As some readers will recall, for many years I was a colleague and dear friend of Professor Van Akin Burd, acknowledged by all who knew his work as the premier figure in Ruskin studies during the last half of the twentieth century. Not long after his death at age 101 in 2015, with the help of many who knew him, I put up a post honoring Van and his work, a post which also stressed the signal importance of his Ruskin writings for all those of us who remain aware of how critical Ruskin and his innovative and humane thought remain in this, our modern, most unsteady world.

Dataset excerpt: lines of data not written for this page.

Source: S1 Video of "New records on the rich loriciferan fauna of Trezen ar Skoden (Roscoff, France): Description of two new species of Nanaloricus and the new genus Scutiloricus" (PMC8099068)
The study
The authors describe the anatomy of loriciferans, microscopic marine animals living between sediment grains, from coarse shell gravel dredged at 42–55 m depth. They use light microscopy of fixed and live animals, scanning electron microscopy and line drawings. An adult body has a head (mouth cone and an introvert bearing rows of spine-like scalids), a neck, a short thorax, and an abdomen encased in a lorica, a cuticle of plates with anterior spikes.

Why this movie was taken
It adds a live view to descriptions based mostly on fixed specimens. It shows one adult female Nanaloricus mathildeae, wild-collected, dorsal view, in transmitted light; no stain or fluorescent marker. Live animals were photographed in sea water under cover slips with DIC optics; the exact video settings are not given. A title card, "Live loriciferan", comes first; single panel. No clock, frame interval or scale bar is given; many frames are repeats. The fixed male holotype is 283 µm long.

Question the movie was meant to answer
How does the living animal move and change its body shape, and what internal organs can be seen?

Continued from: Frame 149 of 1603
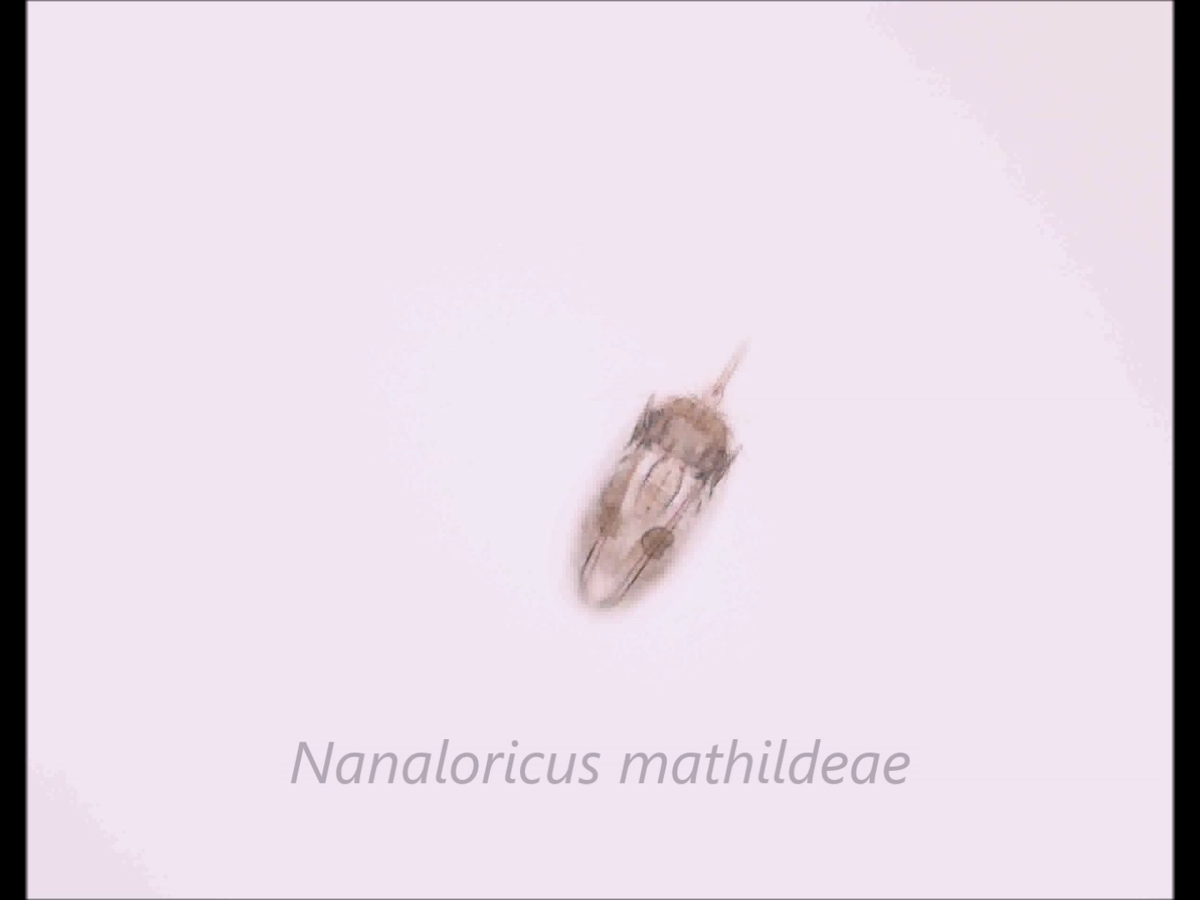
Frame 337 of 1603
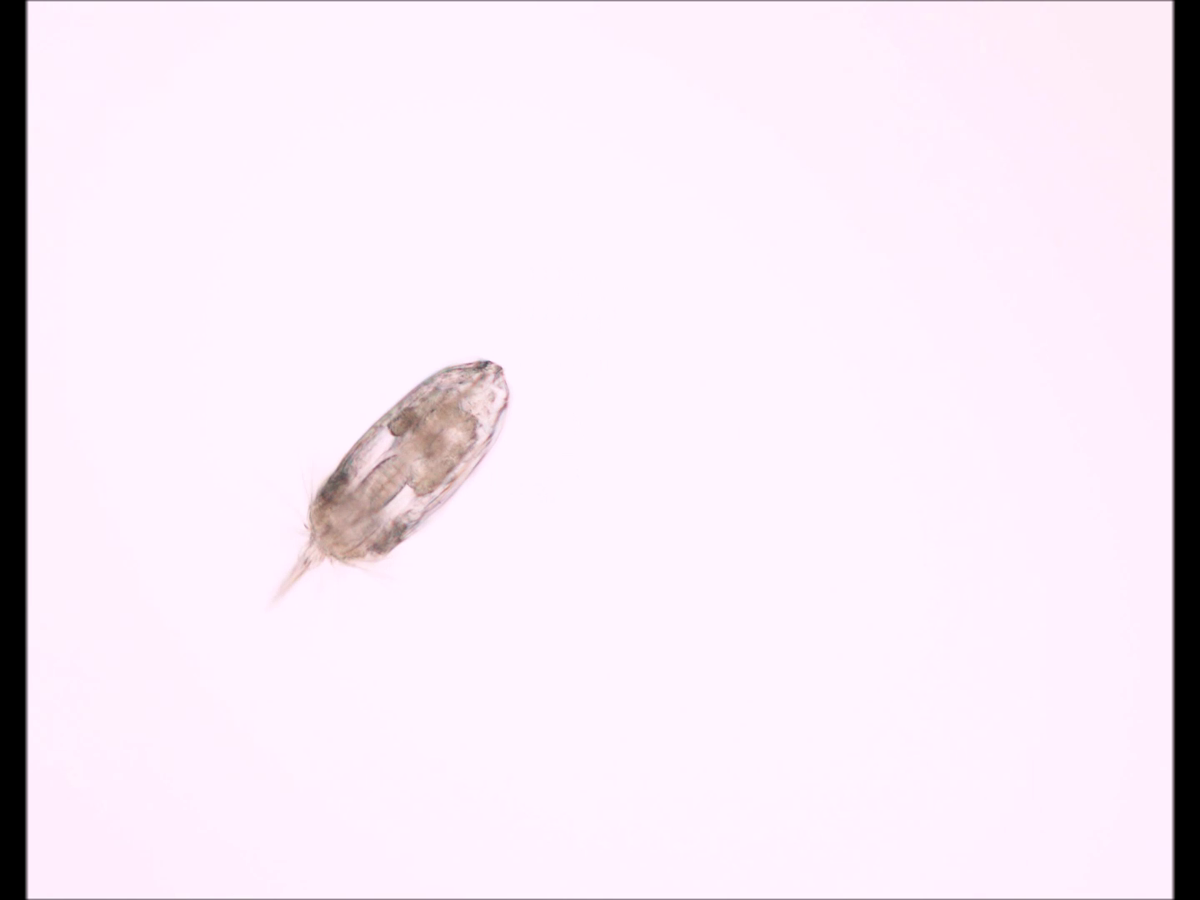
The female runs through four head cycles and turns to face nearly the opposite way, by almost 170°. Each time the introvert folds into a pointed scalid bundle between the lorica spikes and she lies farther back, by a third to three quarters of a lorica length; then the head bulges out with the mouth cone extended and she moves forward again. Most of the turning falls in these evertions, in steps of about 15°, 25°, 75° and 45° toward the same side, with only slow turning between them. In other nanaloricids, retraction and extension of the head accompany short backward movements and forward jumps, with the front scalids as propulsive structures (PMC3637080), and this pattern fits. A slow backward slide between cycles, with heading and posture unchanged, is probably stage motion or drift. Fine, hair-like scalids splay around the cone's base while the head is out.

She also rolls about her long axis: the paired round bodies first move off symmetry, and now one lies beside a large, lobed granular mass. That mass could be midgut or an ovary with yolky oocytes, so my claim that the round pair favours ovaries is weaker. The midline organ is elongated, faintly cross-banded and aligned with the cone, which supports a pharyngeal bulb; no pumping can be resolved.

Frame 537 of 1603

This year, as you know, marks the 200th anniversary of Ruskin’s birth, and for that reason alone it is my pleasure to report that on a fine spring afternoon this past May, a group of us were present at the dedication of The Van Akin Burd Library at Brantwood, Ruskin’s home in England’s beautiful Lake District. Henceforth, Van’s library, which is comprised principally of the books he used for personal reference in his Ruskin study at his home in Cortland, New York, and which was created by the generosity of his daughter, Joyce Hicks, will be open to anyone who visits Brantwood. Both Van and Mr. Ruskin would be delighted!
Happily, the dedication was captured on video. I have appended that video to the post honoring Van mentioned above. If you’d like to watch it, click on the link immediately below, scroll to the post’s end (the “addendum”), and then click the forward arrow that is embedded in the image.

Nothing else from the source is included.